**ABOUT THIS TASK**
Filter the entries, keeping every line with the string "individual".

**THE INPUT**
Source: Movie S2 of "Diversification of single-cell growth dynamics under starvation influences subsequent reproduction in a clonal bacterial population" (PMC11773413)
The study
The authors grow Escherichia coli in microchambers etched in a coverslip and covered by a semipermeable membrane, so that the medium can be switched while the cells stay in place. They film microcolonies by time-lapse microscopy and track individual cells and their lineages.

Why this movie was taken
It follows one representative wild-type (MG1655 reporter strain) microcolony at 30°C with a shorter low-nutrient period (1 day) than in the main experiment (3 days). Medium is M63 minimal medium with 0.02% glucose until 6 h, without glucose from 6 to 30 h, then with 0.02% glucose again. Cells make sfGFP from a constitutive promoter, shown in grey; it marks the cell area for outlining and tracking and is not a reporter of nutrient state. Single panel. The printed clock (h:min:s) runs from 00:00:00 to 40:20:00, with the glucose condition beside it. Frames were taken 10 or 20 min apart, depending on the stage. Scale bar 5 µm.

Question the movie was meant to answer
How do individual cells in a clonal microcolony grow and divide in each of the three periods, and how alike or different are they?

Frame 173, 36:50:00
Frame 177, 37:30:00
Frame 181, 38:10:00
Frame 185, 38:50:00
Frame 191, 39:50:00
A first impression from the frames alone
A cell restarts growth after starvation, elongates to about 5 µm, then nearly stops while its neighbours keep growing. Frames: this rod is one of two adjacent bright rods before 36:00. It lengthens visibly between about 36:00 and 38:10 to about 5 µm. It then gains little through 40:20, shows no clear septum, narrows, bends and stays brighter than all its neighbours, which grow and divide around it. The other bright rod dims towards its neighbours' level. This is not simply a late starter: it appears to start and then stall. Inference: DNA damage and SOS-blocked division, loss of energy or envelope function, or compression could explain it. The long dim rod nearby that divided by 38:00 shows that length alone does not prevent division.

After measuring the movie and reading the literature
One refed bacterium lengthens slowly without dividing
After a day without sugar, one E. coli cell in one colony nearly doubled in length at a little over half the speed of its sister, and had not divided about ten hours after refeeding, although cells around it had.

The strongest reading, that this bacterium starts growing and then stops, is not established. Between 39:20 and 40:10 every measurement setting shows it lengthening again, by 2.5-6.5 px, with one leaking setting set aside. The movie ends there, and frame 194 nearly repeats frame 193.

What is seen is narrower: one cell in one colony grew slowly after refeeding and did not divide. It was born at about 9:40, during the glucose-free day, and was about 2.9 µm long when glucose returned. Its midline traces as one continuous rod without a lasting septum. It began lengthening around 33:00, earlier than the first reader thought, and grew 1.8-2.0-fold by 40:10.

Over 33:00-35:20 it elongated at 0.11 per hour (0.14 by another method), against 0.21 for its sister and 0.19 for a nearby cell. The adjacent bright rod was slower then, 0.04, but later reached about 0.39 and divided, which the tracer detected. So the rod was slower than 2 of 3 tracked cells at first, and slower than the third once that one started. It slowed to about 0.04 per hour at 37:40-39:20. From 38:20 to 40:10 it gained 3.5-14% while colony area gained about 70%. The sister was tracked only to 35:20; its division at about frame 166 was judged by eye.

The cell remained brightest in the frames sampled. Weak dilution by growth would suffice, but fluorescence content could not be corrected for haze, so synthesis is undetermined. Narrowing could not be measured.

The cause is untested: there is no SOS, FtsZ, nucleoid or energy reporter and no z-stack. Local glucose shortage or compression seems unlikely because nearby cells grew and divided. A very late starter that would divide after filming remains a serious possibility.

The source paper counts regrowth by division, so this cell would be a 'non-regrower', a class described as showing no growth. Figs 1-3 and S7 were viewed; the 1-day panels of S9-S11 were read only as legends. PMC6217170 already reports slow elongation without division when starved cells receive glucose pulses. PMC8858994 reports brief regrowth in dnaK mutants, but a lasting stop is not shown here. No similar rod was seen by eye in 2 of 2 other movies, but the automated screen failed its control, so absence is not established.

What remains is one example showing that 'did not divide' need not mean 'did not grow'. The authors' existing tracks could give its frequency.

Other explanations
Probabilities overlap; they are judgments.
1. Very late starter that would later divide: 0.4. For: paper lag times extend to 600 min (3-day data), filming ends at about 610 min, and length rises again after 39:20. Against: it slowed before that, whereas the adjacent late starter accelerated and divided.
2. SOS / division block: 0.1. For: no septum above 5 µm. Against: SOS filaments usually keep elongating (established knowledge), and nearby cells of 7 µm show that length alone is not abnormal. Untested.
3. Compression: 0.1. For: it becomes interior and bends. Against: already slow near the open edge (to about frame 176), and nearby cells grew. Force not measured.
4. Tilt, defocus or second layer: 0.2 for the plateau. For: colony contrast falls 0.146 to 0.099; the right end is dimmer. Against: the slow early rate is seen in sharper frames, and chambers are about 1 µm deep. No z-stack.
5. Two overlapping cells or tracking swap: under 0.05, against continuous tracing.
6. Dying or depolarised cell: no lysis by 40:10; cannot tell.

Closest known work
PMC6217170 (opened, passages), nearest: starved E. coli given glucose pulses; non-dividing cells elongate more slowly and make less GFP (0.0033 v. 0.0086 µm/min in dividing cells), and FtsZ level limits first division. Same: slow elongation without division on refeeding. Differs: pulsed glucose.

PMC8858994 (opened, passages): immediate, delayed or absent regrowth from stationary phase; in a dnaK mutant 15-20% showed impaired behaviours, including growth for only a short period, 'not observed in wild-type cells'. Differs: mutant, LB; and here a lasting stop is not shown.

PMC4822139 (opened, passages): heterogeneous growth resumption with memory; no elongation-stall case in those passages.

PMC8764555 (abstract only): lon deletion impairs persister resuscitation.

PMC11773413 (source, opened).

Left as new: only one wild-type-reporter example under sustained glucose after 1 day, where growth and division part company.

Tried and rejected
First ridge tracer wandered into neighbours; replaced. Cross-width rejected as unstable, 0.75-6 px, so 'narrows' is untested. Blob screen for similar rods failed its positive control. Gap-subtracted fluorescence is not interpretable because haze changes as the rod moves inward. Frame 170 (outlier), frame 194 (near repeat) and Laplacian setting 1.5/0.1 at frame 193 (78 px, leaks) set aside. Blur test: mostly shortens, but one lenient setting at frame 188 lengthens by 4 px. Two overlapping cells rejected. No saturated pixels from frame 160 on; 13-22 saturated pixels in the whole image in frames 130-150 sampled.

**RESPONSE TO THE TASK**
The authors grow Escherichia coli in microchambers etched in a coverslip and covered by a semipermeable membrane, so that the medium can be switched while the cells stay in place. They film microcolonies by time-lapse microscopy and track individual cells and their lineages.
How do individual cells in a clonal microcolony grow and divide in each of the three periods, and how alike or different are they?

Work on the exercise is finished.